Thursday, March 27, 2014
CNN: Appeals court upholds challenged parts of Texas abortion law, by Greg Botelho:
A federal appeals court on Thursday upheld parts of a Texas abortion law pertaining to hospital privileges for physicians who perform abortions and protocols for abortion-inducing drugs, a decision that drew starkly contrasting reactions on both sides of the debate.
A U.S. district court previously struck down those provisions in the Texas law, which were challenged in court by lawyers for Planned Parenthood. But the 5th Circuit Appeals Court later issued a stay of that decision "pending appeal," meaning it would not go into effect.
The U.S. Supreme Court also weighed in, with a majority refusing to stop the law's implementation. . . .

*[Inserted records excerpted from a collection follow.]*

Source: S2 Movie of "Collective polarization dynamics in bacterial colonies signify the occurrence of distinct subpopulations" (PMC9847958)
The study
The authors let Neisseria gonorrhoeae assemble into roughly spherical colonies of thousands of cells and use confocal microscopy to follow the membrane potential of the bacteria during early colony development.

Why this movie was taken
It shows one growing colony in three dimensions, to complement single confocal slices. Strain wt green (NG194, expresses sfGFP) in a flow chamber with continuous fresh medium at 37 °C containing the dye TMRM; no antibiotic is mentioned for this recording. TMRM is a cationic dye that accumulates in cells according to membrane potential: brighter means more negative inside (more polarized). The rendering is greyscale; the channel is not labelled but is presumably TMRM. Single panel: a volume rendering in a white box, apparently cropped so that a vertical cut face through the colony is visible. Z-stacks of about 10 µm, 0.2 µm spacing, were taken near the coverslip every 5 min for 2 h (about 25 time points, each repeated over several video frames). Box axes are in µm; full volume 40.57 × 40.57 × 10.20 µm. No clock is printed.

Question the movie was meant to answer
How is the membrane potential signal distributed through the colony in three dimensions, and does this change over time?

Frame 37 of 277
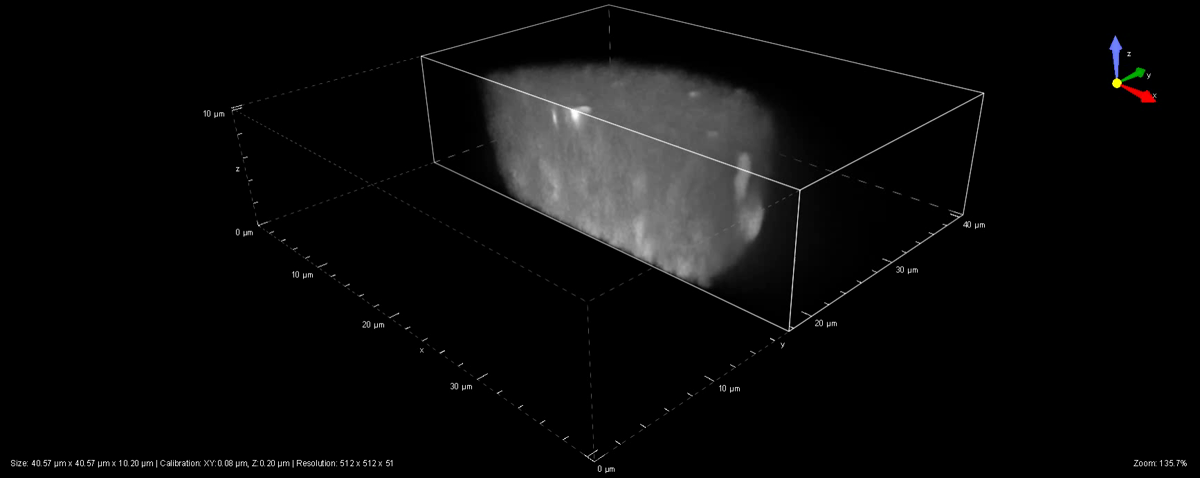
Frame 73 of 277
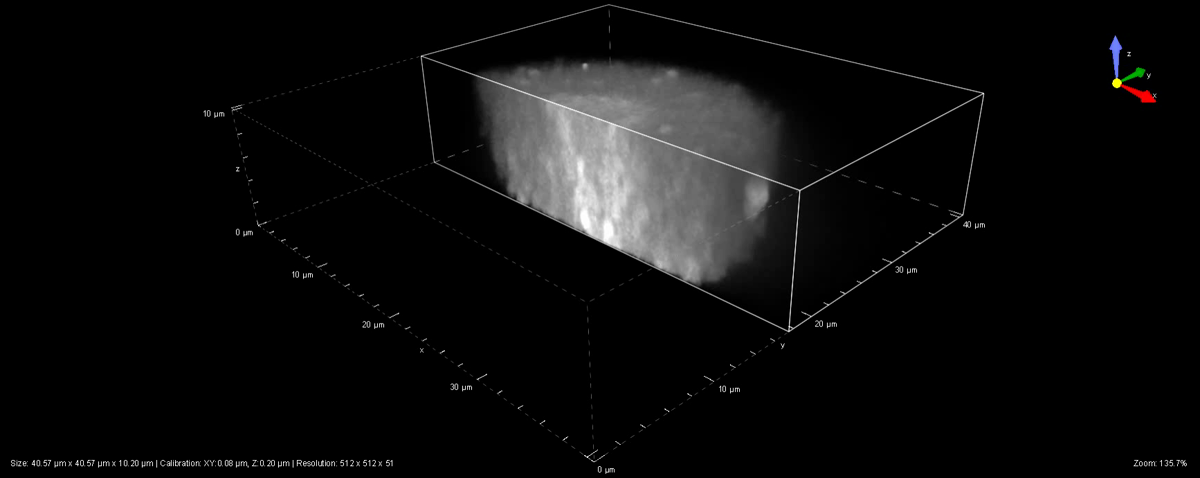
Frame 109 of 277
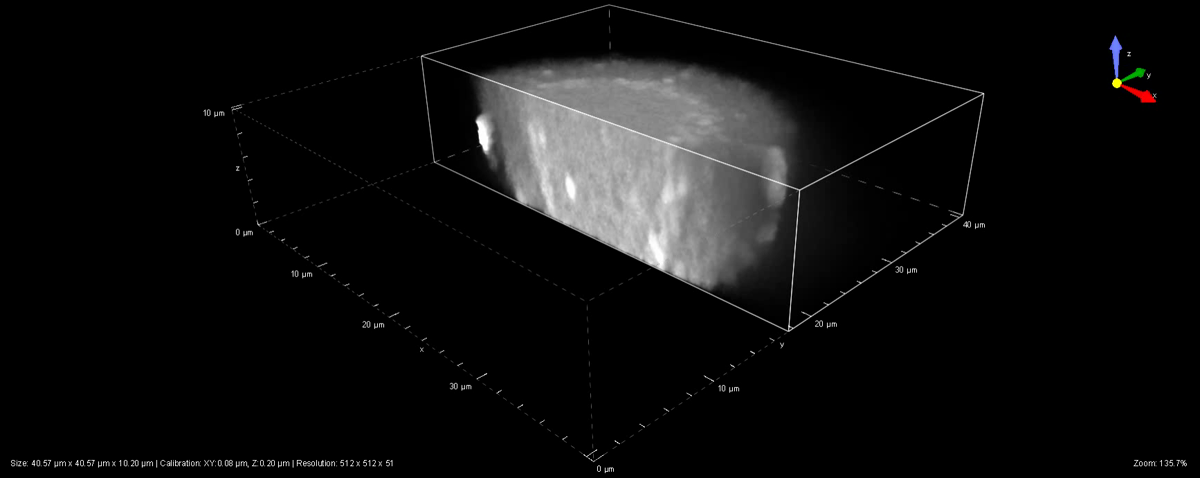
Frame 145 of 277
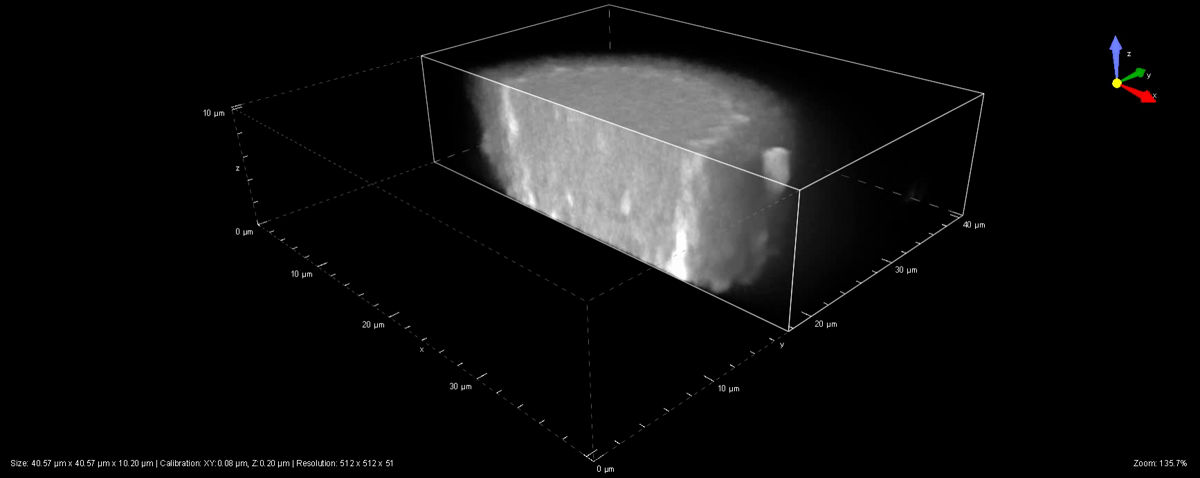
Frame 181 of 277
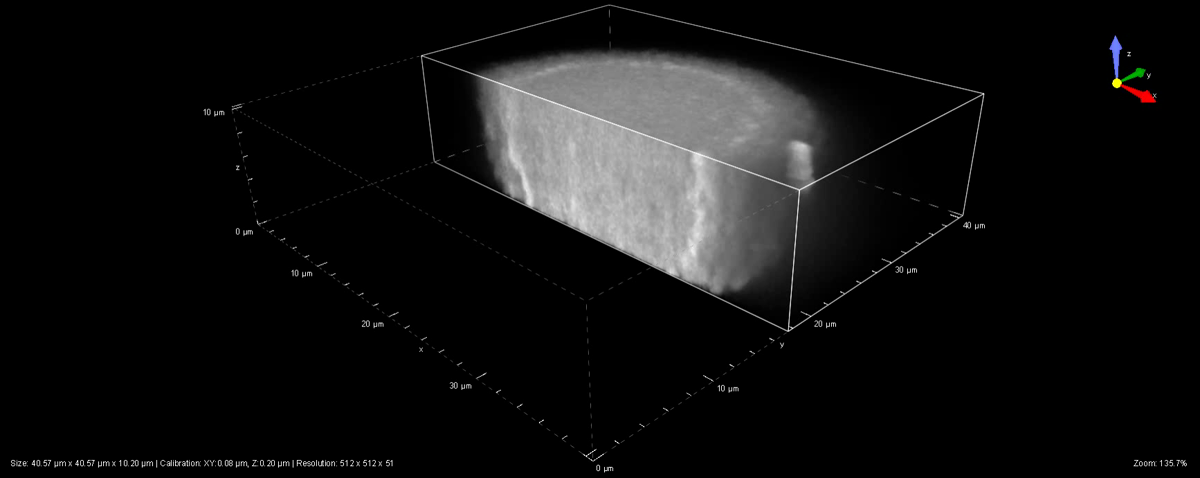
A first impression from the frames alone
Neighbouring central cells hyperpolarize together and the state travels outward as a thin shell. Seen: at frame 64 TMRM is nearly even; at frame 73 a central patch several µm wide is clearly brighter. In later stacks two bands move apart, joined by an arc on the upper face. Known: TMRM accumulation rises as cells become more negative inside. Inference: a depth-dependent trigger (oxygen, a metabolite or an extracellular ion) switches cells from the centre outward. The colony outline widens far less than the shell, so recruitment of successive cells fits better than transport of bright cells. Light dose and dye unquenching are not excluded.

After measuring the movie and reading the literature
Outward-moving bright shell is the paper's main result
In this one gonococcal colony, and in 4 of 7 tracked positions in a second movie, a bright voltage-dye signal starts at the centre and spreads outward as a ring; it is real, but it is exactly what the paper announces and attributes to oxygen running out in the centre.

What could not be tested comes first: these movies have one voltage dye, no oxygen change, no low-light control and no trackable single cells in S2. Cause and mechanism therefore rest on the paper; the pattern itself is seen.

In the single S2 colony (1 of 1), the cut-face core holds at 120-126 grey levels for six stacks, then reaches 192 at frame 73. Two bands separate from a half-distance of 1.9 um to 8.9 um by frame 145 and 11.9 um by the end, while the outline widens only from 25.6 to 28.5 um. The arc on the upper face is the same front. One stack is shown twice, after the window in question.

In S3, 4 of 7 tracked positions develop a sustained ring, at 35, 70, 85 and 135 min for initial radii of 17.9, 12.1, 11.4 and 6.3 um. The remaining 3, all small, do not. S1, short and small, has none. Size order under shared exposure argues against exposure count alone. Two measurements temper this. The radius at onset falls from 19.1 to 9.8 um, so no single critical radius holds, and a time, bulk-supply or exposure component remains possible. The detector also flagged a brief, unsustained signal in a small colony; with it, rank correlation is -0.7 (p = 0.19, n = 5).

The reader's inference, outward recruitment by a depth-dependent trigger, is supported chiefly by the paper. It reports the travelling shell in its abstract, cites this movie and plots the shell in Fig 2. Larger colonies and denser cultures switch earlier. Nitrite prevents the switch and an oxygen scavenger gives a late-stage-like pattern. Cell flow is excluded by speed, and a weak-retraction strain still forms a shell. Shell radius tracks loss of growth. Valinomycin flattens the pattern, though DMSO alone also causes a passing dip. How low oxygen makes the voltage more negative remains inferred.

The nearest other paper opened describes light-triggered E. coli waves that go out and return. Nothing is left as new.

One result runs against a simple thin-shell reading of S2. The core stays near 180, against 123 before onset, even low in the volume, although the paper says cells depolarize after passage. S3 cores dim, but were dimming before the ring. Outer zones in S2 also rose 9-30% at onset. The rendering carries no intensity calibration, so I infer a display effect and would need the raw stacks. Verdict: real, correctly read, already the paper's headline.

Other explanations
(1) Transport of permanently bright cells: about 0.03. Front moved 2.8 um in 5 min while the outline hardly changed; the paper gives growth flow 4-5 times slower and a shell in pilT_WB2, which retracts pili weakly. Not tracked cell by cell. (2) Light dose as sole cause: about 0.05. Against: 35-135 min spread in one field, nitrite block. For: smaller onset radius at later time, and light triggers waves in E. coli. Size-dependent light sensitivity is not excluded. (3) Dye unquenching or other TMRM effect: about 0.04. Valinomycin flattens the pattern, but DMSO alone also caused a transient dip, and no second voltage dye was found. (4) Extracellular-ion relay: about 0.07. K+ reporter rises behind the front, though a reviewer noted possible pH sensitivity; slowing and stopping fit a gradient better. (5) Global rescaling or focus change: about 0.01 for the ring; it may contribute to grey levels, since outer zones rose 9-30% against 47-56% in the core.

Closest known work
PMC9847958 (source, opened): same event, same movie, same name and proposed trigger; nothing left as new. Nearest other paper opened: PMC11928028 (passages), blue-light-triggered ThT waves in E. coli biofilms moving centre outward then back; differs in light trigger, returning wave, ion-channel dependence, species and dye; it cites the Neisseria wave. PMC12694845 (search abstract only): model of potassium-driven depolarizing oscillations in B. subtilis. PMC3691265 (search abstract only): oxygen, proton motive force and pilus speed in gonococci; no spatial wave.

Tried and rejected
Exposure count as sole cause: not favoured (staggered onset), not fully excluded. Single critical radius: contradicted in S3. Uniform rescaling: does not explain unequal core and outer change. Growth transport: too slow. Rear shell seen through the core: core was also bright at low z, where fitted rays (about 24 degrees down) soon leave the volume; not decisive, as rendering mode is unknown. First S3 segmentation failed through a wrong scale bar. In a check one track jumped between colonies; a check splits it (4.0 um until 45 min, 6.9 um from 50 min).

Bloomberg: Texas Abortion Doctor Restriction Upheld by Appeals Court, by Margaret Cronin Fisk & Laurel Brubaker Calkins:
Texas can require abortion doctors to affiliate with local hospitals, although it can’t enforce the ban while doctors apply for those rights, an appeals court said, overturning a federal judge’s finding that the measure places an unconstitutional burden on women seeking to end pregnancies. . . .
“It is not the courts’ duty to second guess legislative fact-finding, ‘improve’ on, or ‘cleanse’ the legislative process by allowing relitigation of the facts that led to the passage of a law,” U.S. Circuit Judge Edith H. Jones wrote in a 34-page opinion stating the lower-court judge used the wrong legal standard in evaluating the restrictions. “Courts must presume that the law in question is valid” as long as it serves a “legitimate” state goal. . . .
The opinion is available here. I recently wrote a short piece for the Harvard Law Review Forum discussing recent litigation on admitting privileges laws, including the Fifth Circuit case, and its significance in fleshing out the meaning of the undue burden standard. It is available here.